THE PROBLEM.
Only lines that contain the word "heparan" belong in the answer; copy them from the records below.
┌─ THE RECORDS
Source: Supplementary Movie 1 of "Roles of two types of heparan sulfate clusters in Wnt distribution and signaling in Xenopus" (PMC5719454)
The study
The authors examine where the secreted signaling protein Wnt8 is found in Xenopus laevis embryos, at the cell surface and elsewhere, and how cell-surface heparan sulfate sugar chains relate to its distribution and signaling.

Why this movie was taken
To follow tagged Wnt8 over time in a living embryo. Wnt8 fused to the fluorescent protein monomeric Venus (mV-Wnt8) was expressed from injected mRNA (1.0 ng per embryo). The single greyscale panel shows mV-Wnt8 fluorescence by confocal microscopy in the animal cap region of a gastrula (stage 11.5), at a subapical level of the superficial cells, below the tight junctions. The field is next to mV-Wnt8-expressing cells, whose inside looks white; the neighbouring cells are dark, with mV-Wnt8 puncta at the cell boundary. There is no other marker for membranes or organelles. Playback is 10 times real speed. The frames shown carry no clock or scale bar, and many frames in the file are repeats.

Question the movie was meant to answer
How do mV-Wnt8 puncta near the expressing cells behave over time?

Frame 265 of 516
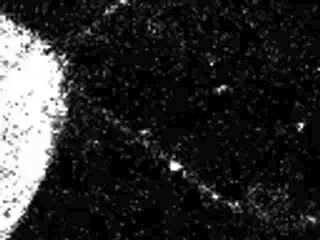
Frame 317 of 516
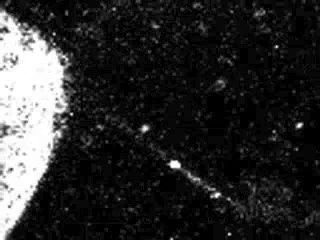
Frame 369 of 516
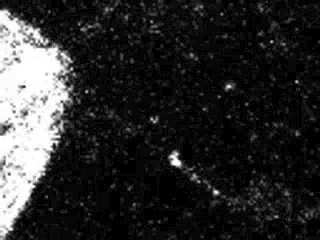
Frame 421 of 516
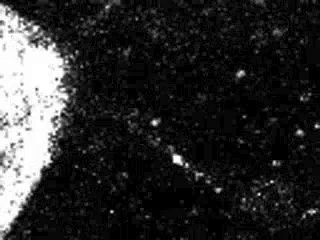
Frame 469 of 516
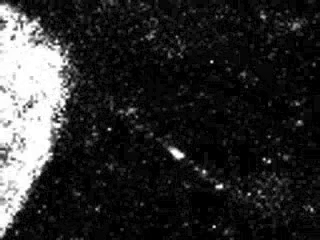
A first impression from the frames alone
Off-boundary puncta seem to shift together, away from the source, as the lobe forms. Seen in the contact sheets: between about 356 and 367 the near-boundary spot, the mid-cell punctum and probably the far punctum are all displaced by a similar small amount away from the source, while the two anchored boundary sites barely move. The lobe appears on the anchored cluster in the same window. The notes treat these as separate events. Inference: a brief cortical contraction or cytoplasmic flow in the receiving cell may carry vesicles together and pull membrane inward at the anchored site, so budding could be mechanically assisted. The sampling is sparse, the spots are few and their identities across views are not certain.

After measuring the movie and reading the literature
Wnt spots move near budding, coordination not shown
In one movie, four of five tracked Wnt8 spots moved outward by roughly 0.3 to 1 micrometre within about ten seconds of a bud appearing, but their staggered timing and later paths do not show that one shared push moved them.

First, what is missing or came out against the claim: there is one movie and one such event, no actin, myosin, membrane or cytoplasm marker, and the tests for a shared onset and for repetition at other lobe rises did not support a common push.

The first reader saw tagged Wnt8 spots in a receiving cell jump together, away from the producing cell, as a bud formed on the brightest boundary cluster. I tracked them in all 99 unique views, about 1.5 s apart, and subtracted the motion of the two anchored clusters.

The movements are there. Between views 56-58 and 61-63 the near, mid-cell and outer far spots moved 12.8, 9.2 and 8.6 px (about 0.7-1.1 um) with an outward component. At view 60, 4 of 5 tracks moved outward and 1 moved slightly inward. The bud is first clear at view 61, frame 365.

The togetherness is weak. The outer far spot shifts first (about view 57), the near spot around 59, the mid spot from 61-63 and then as a long ramp; separate onsets fit better than one. The near spot vanishes for a view and returns dimmer. The second far spot returns. Joint outward motion gives p=0.056 to 0.318 depending on settings, with 72% power for an 8 px push. Of five lobe rises, only one had three spots moving outward, and one more had two of two.

Some measurements go the other way. Far-spot motion correlates with lobe rise (r up to 0.40), falling to 0.20 without this event; near-second-far and far-far correlations are high over 15 overlapping windows; the source edge shifts 2 px, about its view-to-view noise. So a weak push is not excluded.

The mechanical reading is untested and not supported. The bud points almost straight up, and once detached it moves towards the source side while the mid spot stays put.

Fig 7a and the movie description report the budding and mark two internal puncta; the passages I found say nothing about their joint movement. Figs 2, 5 and 6 hold only static live panels. The nearest paper opened, in zebrafish, shows fragments leaving persistent Wnt8 signalosomes; coordination with other vesicles would be the new part, and it is not established here.

My conclusion: ordinary, independent spot movements overlapping the published budding event, about 70% likely (inferred). Tracking many buds with an F-actin or myosin marker would decide it.

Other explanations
1. Brief flow or cortical contraction moving spots and aiding the bud: about 13%. For: 4 of 5 tracks outward near view 60, lobe at view 61, small source-edge and A1 shifts in the same window. Against: staggered onsets, directions from 21 deg above to 32 deg below horizontal, lower-right spot opposite, diffuse patch not clearly moved (+1.6 to -1.1 px in x, noise up to 2.7), lobe points nearly straight up, no repeat with the other lobe rises.
2. Identity swaps or focal-plane change: about 12%. For: near vanishes for a view; two spots at the far site; one optical plane. Against: mid is bright and continuous; brightness steady in views 54-67.
3. Sample drift: about 3%. Anchors are steady in the window and slow drift was subtracted.
4. Repeated or compressed frames: about 2%. Views were de-duplicated and shifts persist over several.

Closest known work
Nearest opened: PMC4163645 (passages). Same: time-lapse of Wnt8 signalosomes in zebrafish, where fragments are internalized and the main cluster stays. Differs: the passages describe no coordinated vesicle shift or contraction. What would be new is only the coordination with budding, and that is not established here.
PMC8139832 (passages opened): Wnt8 dynamics in Xenopus; vesicle incorporation mentioned and excluded; no collective motion in what I read.
PMC3888416 (passages opened): Wnt8a on filopodia; different process.
PMC9845747 (not opened, abstract): stop-and-go endosome movement; fits the single-spot motions.
PMC6264906 (not opened, abstract): cortical contraction drives cytoplasmic flow in starfish oocytes; the proposed mechanism exists elsewhere.

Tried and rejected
Tests needed and outcome: (a) real displacement against anchors: passed for near, mid, F1. (b) Common onset: failed (separate onsets preferred). (c) Joint motion beyond shuffled tracks: not reached, p 0.056-0.318 depending on settings. (d) Coupling to other lobe rises: failed for near and mid; positive for far only when this event is included. (e) Positive control and power: anchors detected; 72% power for 8 px. (f) Source-edge step: -2.1 px, about the size of view-to-view noise, so not decisive; this corrects my earlier statement that the edge shows no step. (g) F-actin, myosin, membrane or cytoplasmic marker, other movies: cannot be run.
Rejected as main cause: bulk drift, repeated frames. Not rejected: a weak local push, identity swap of the near spot.
└─
RESULT OF THE EXERCISE.
Source: Supplementary Movie 1 of "Roles of two types of heparan sulfate clusters in Wnt distribution and signaling in Xenopus" (PMC5719454)
The authors examine where the secreted signaling protein Wnt8 is found in Xenopus laevis embryos, at the cell surface and elsewhere, and how cell-surface heparan sulfate sugar chains relate to its distribution and signaling.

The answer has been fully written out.